“In a remote area of Nepal, an eight-year-old boy is carried into a tiny hospital by his grandparents. The boy has fallen from a height and sustained a complex fracture in his elbow. Treating the injury will require resetting and stabilizing bones, but this involves a specialized surgery and medical hardware not available to the only doctor in the area, whose hospital is hours away from the nearest city or specialist. Worse yet, the boy’s circulation has been impeded by the fracture, and without treatment, he will lose the use of his hand and forearm.
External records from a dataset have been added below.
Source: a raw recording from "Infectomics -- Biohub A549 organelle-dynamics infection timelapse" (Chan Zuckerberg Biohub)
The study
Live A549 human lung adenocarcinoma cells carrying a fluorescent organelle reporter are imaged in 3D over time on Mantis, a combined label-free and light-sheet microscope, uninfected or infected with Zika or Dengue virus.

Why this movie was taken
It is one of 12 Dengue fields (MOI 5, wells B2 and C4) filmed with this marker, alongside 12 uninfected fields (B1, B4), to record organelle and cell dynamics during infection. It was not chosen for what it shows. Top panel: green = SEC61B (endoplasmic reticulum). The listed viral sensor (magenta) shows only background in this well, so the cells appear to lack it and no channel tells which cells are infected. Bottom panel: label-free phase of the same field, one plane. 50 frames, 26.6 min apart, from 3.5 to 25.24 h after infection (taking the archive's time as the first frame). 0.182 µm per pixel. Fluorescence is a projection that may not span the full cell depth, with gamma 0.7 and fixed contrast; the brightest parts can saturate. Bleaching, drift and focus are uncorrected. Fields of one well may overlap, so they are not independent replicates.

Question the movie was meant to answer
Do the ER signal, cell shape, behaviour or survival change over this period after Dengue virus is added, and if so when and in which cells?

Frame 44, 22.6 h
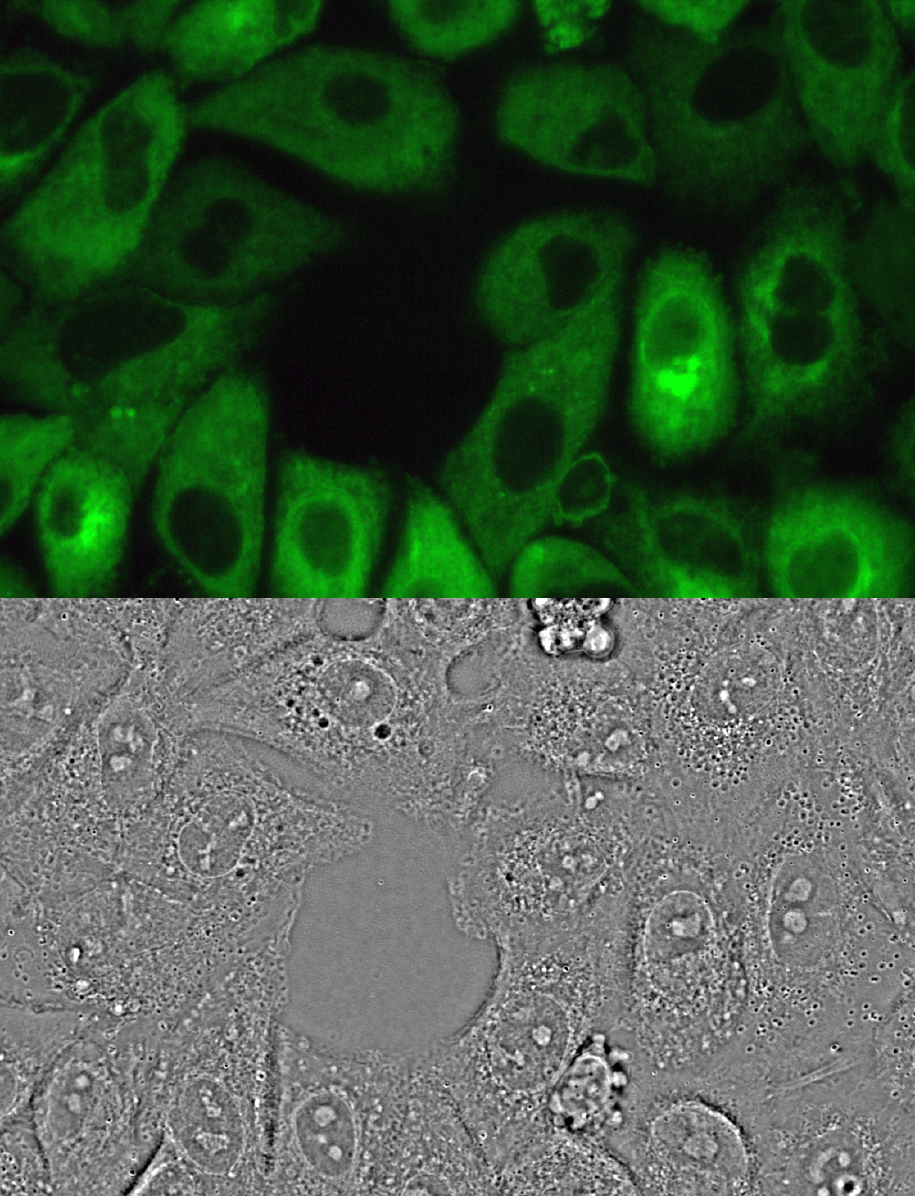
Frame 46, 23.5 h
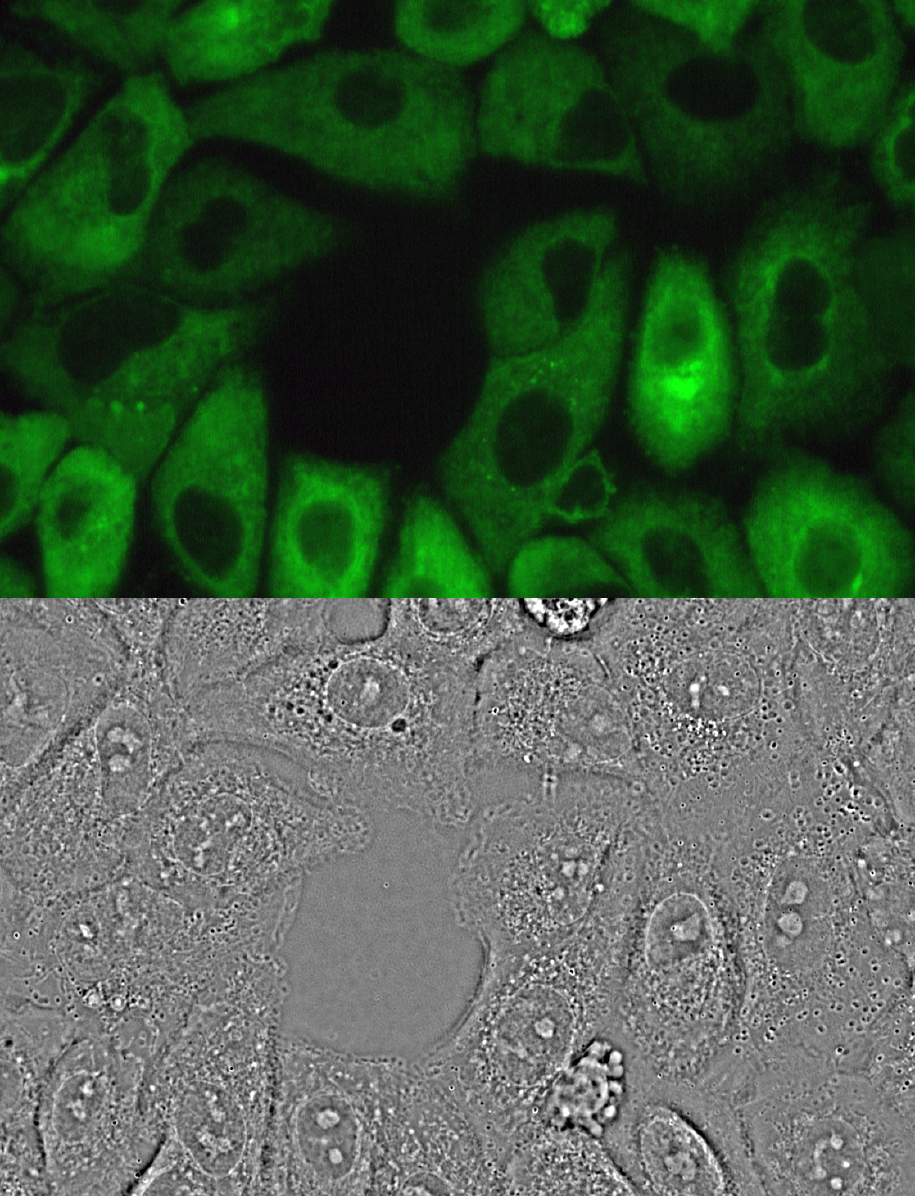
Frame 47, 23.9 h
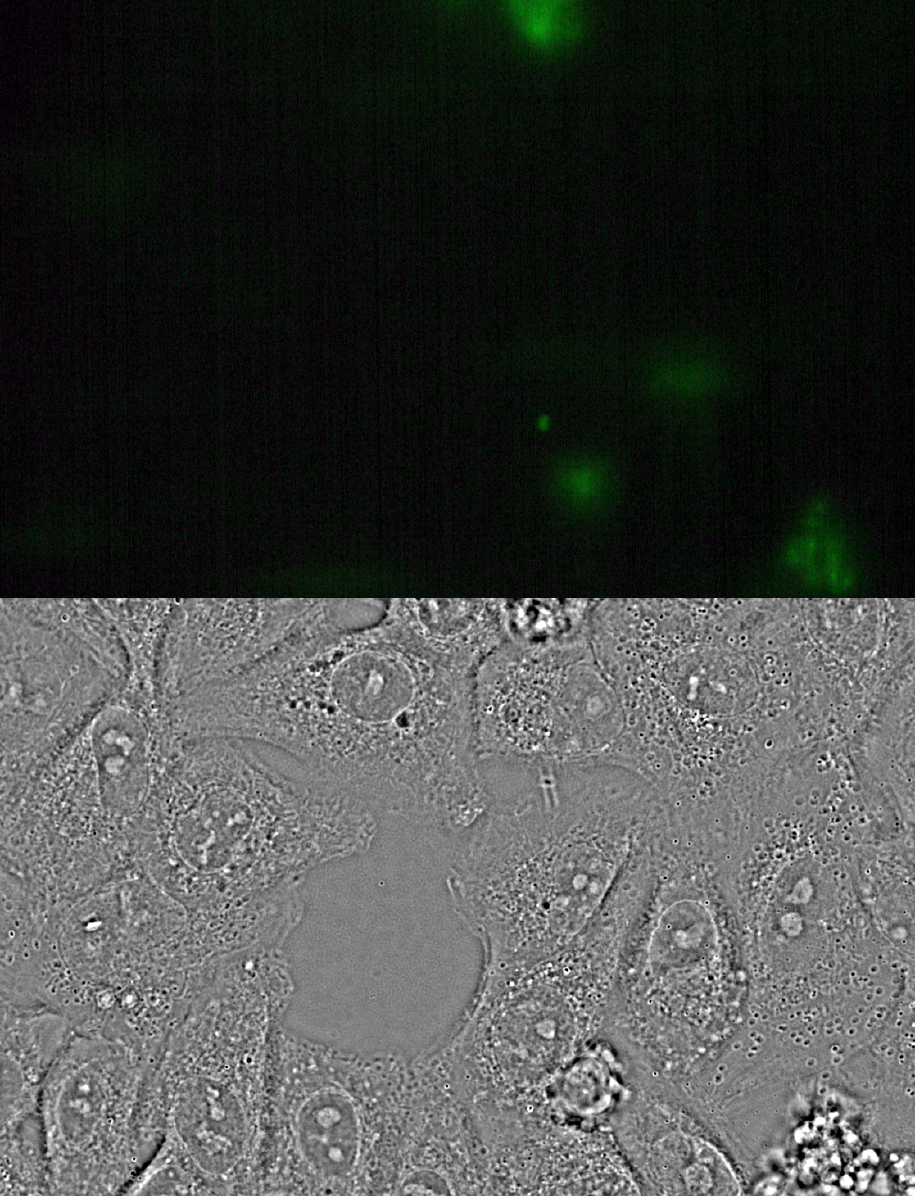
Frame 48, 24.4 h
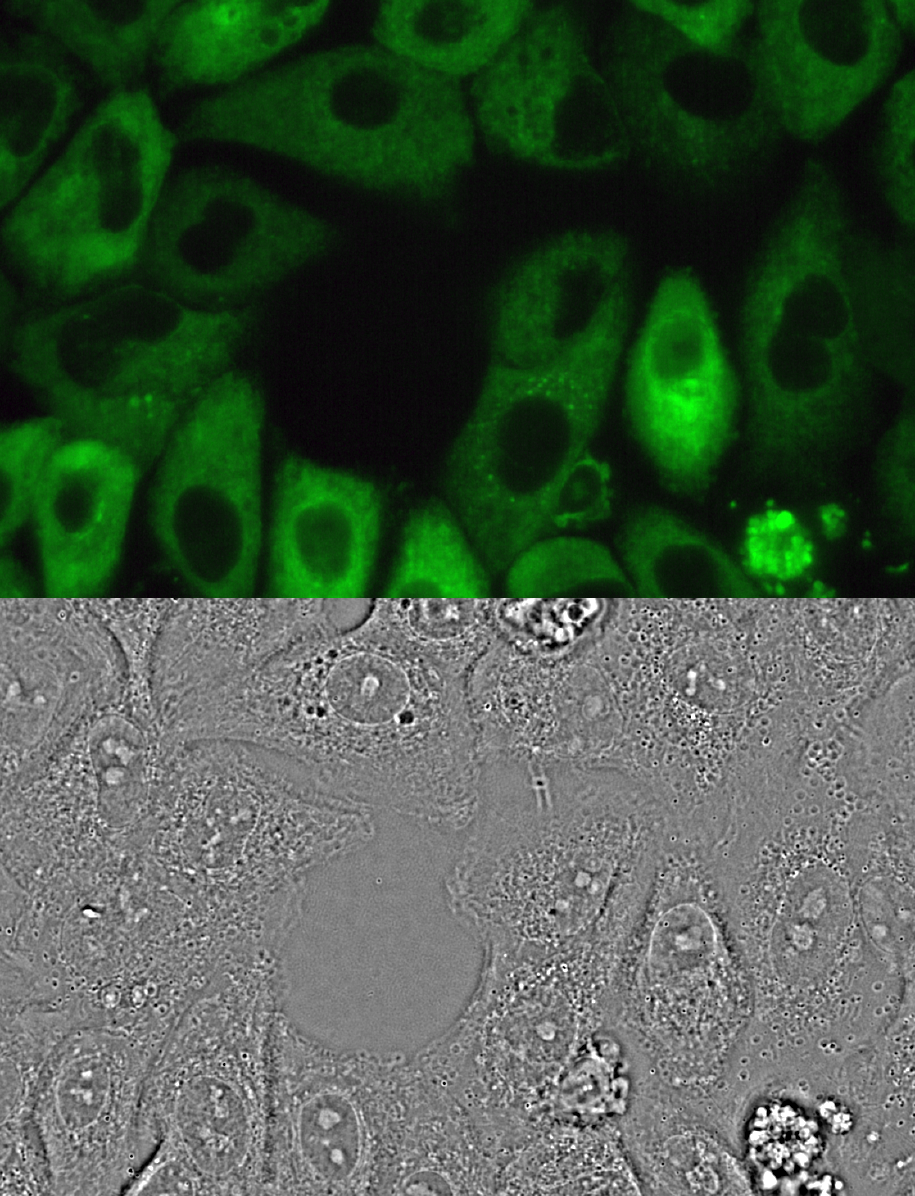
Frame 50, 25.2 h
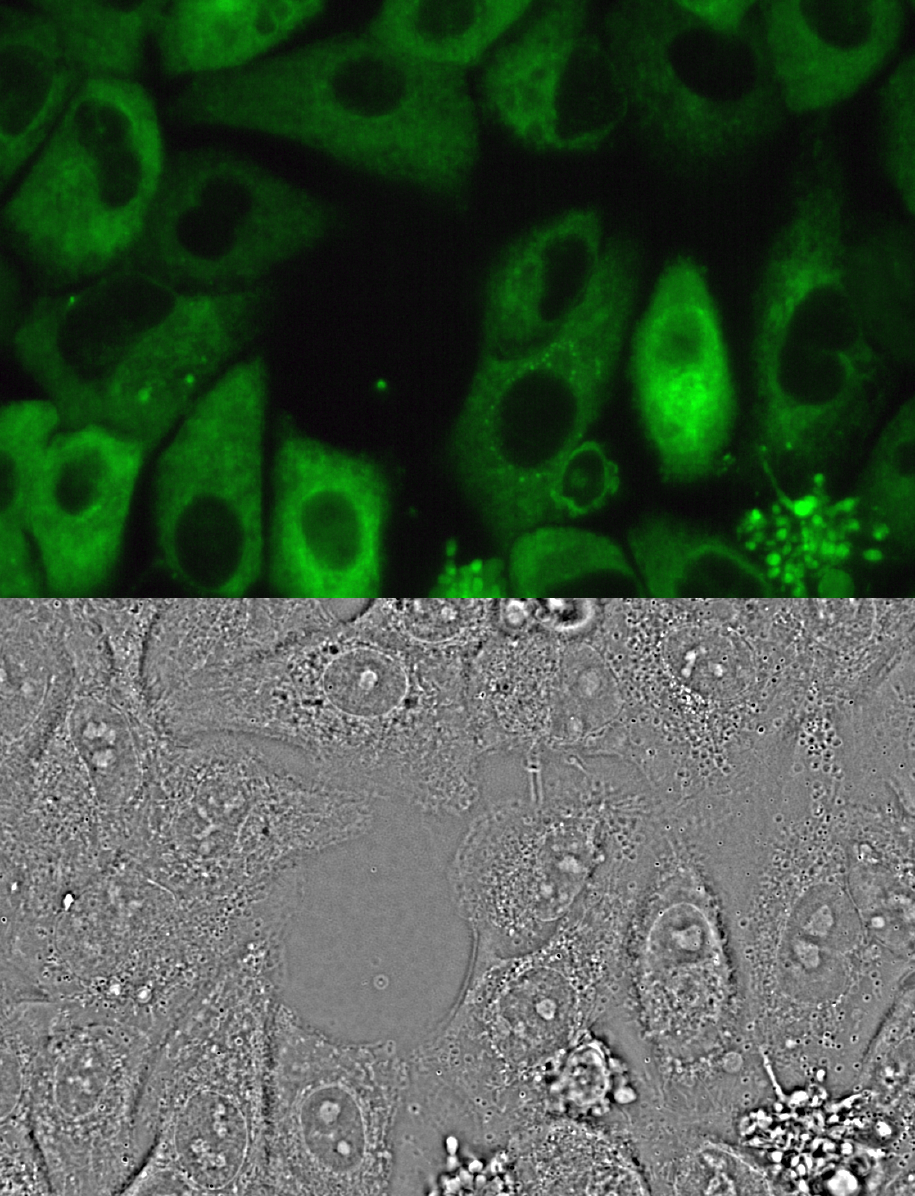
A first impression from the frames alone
SEC61B-bright puncta accumulate late in an otherwise evenly filled ER. Seen: this cell's ER is smooth for most of the movie. From about 21.2 h small discrete SEC61B dots appear between nucleus and upper end, and they look more numerous by 24.4-25.2 h, on both sides of a focus failure and while overall signal falls. The notes do not mention them. Established: ER can be delivered to lysosomes by ER-phagy, Dengue can interact with autophagy and ER-phagy, and overexpressed membrane proteins can form whorls. Inference: the dots could be ER-phagy or lysosomal reporter, ER whorls, viral membrane packets, or ER-containing debris taken up from the adjacent bleb cluster. They begin just as this cell is stretched by its neighbour's division. A better focal plane or fading background could also reveal dots already there.

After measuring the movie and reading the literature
Bright ER-marker dots build up in one cell
In the last hours of one dengue-exposed movie, 1 measured living cell gathers small dots bright in an ER marker around its nucleus; what the dots are was not tested, and by eye 1 uninfected cell shows a similar cluster, so nothing here ties them to the virus.

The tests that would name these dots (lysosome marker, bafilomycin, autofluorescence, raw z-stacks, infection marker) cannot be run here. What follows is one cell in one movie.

The doctor does what he can to set the bones and stabilize them, which he does by sedating the boy himself (there are no anesthesiologists where he works), setting the bones, and stabilizing the fracture with metal wiring, all while taking direction from an open textbook.
Incredibly, the surgery is a success. The boy will make a full recovery.
A week after the operation, Professor Karl Stobbe at McMaster University looks over post-operation x-rays from the case. Glancing over his shoulder, his colleague, an orthopedic surgeon, remarks, “That’s honestly as good a job as I could’ve done.”
It’s an incredible feat of medical resilience and resourcefulness that Stobbe says he has witnessed many times. For the past three years, Stobbe has been working with Nepal’s Patan Academy of Health Sciences to build the country’s capacity to train doctors for practice in rural areas, an effort that will have an enormous impact on the wellbeing of those living in these areas.”